Предложенные Энгельсом в 1884 году определения эпох были более красочны («дикость», «варварство»), чем наши, но принцип периодизации был именно такой.
Не удивительно, что в самый разгар первой мировой промышленной и капиталистической революции Марксу казалось, будто эволюционное развитие вступило в новый этап; аналогичные переломные моменты можно выделить и в биологической эволюции. Таким образом, по убеждению Маркса, эволюционный процесс неминуемо перерастал в революцию. Интересно, обратил ли Маркс особое внимание на изменения в средствах производства. Даже если революция не была неминуемой, ускорение научно-технического развития было так или иначе неизбежно.

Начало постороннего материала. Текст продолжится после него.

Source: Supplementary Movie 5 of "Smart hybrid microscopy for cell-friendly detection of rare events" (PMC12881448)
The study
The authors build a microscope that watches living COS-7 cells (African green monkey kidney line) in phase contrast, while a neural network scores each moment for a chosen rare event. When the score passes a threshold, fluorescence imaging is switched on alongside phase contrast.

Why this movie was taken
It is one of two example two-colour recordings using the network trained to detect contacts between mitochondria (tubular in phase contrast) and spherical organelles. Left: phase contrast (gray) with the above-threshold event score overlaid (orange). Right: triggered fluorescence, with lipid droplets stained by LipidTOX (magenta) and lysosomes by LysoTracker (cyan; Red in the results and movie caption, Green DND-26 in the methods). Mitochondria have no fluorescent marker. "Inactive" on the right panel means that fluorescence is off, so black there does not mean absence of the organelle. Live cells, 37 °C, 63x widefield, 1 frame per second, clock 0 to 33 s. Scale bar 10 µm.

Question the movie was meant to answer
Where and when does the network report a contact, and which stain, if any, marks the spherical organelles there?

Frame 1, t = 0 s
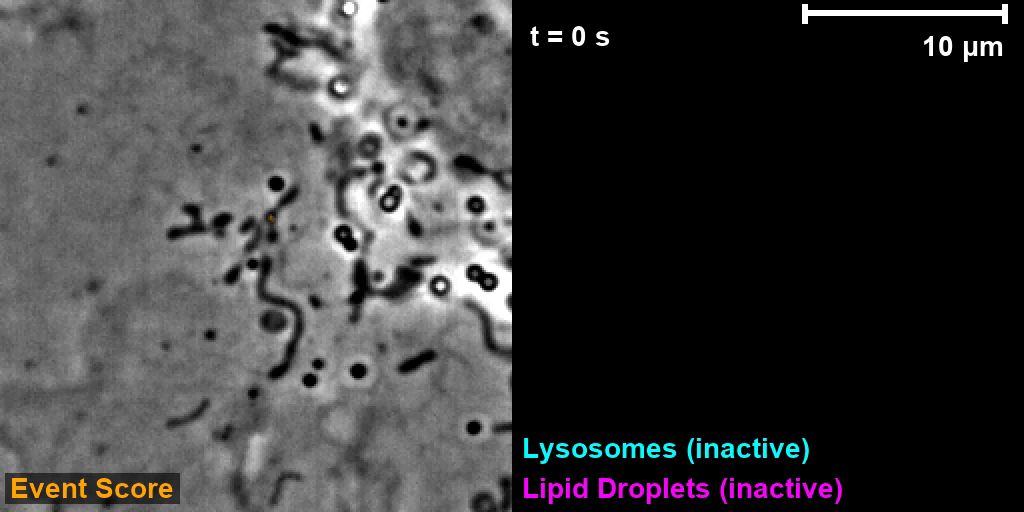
This is the cytoplasm of a living COS-7 cell, where mitochondria share crowded space with lipid droplets, lysosomes and other vesicles. In mammalian cells, motors move these organelles along microtubules, and mitochondria also bend, divide and fuse. When membranes come within tens of nanometres, tethers can hold them together: droplet contacts can pass fatty acids to mitochondria or support droplet growth, and lysosome contacts can influence fission and ion or lipid exchange. Widefield imaging cannot resolve such gaps, so a "contact" here means apparent touching, which could also be passing or overlap in depth.

Phase contrast shows dense organelles without labels. Mitochondria range from short rods to one sinuous tubule several micrometres long, with a larger, paler round body, possibly an endolysosome, in its bend. Compact, sharply haloed spheres suit refractile lipid droplets, but shape alone cannot exclude lysosomes. Organelles crowd toward one side, probably the thicker, more central cytoplasm.

The network already reports a tiny above-threshold spot where a short mitochondrial rod meets small rounded bodies, close to a dark sphere. Fluorescence is still off, so neither stain can yet identify the partner, and one frame cannot distinguish a tethered pair from a chance encounter or a beaded mitochondrion.

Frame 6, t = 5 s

Важно отметить, что культурная эволюция никогда не интересовала историков и других обществоведов, за исключением антропологов, которым с помощью систематического изучения человека и его культуры удалось, на мой взгляд, добиться большего, нежели историкам. Основой антропологических исследований являются знания о развитии человеческого рода. Антропологи стремятся объяснить поведение человека, сравнивая различные культуры и эпохи; они традиционно придерживаются эмпирического подхода, проводя региональные исследования. Обращаясь как к естественным, так и к общественным наукам, антропологи пытаются создать теории, обобщающие достижения тех и других. Их попытки внушают уверенность, что уже созревают предпосылки для создания эволюционной истории человечества. Моя же цель ограничена здесь поиском общих подходов к решению этой задачи.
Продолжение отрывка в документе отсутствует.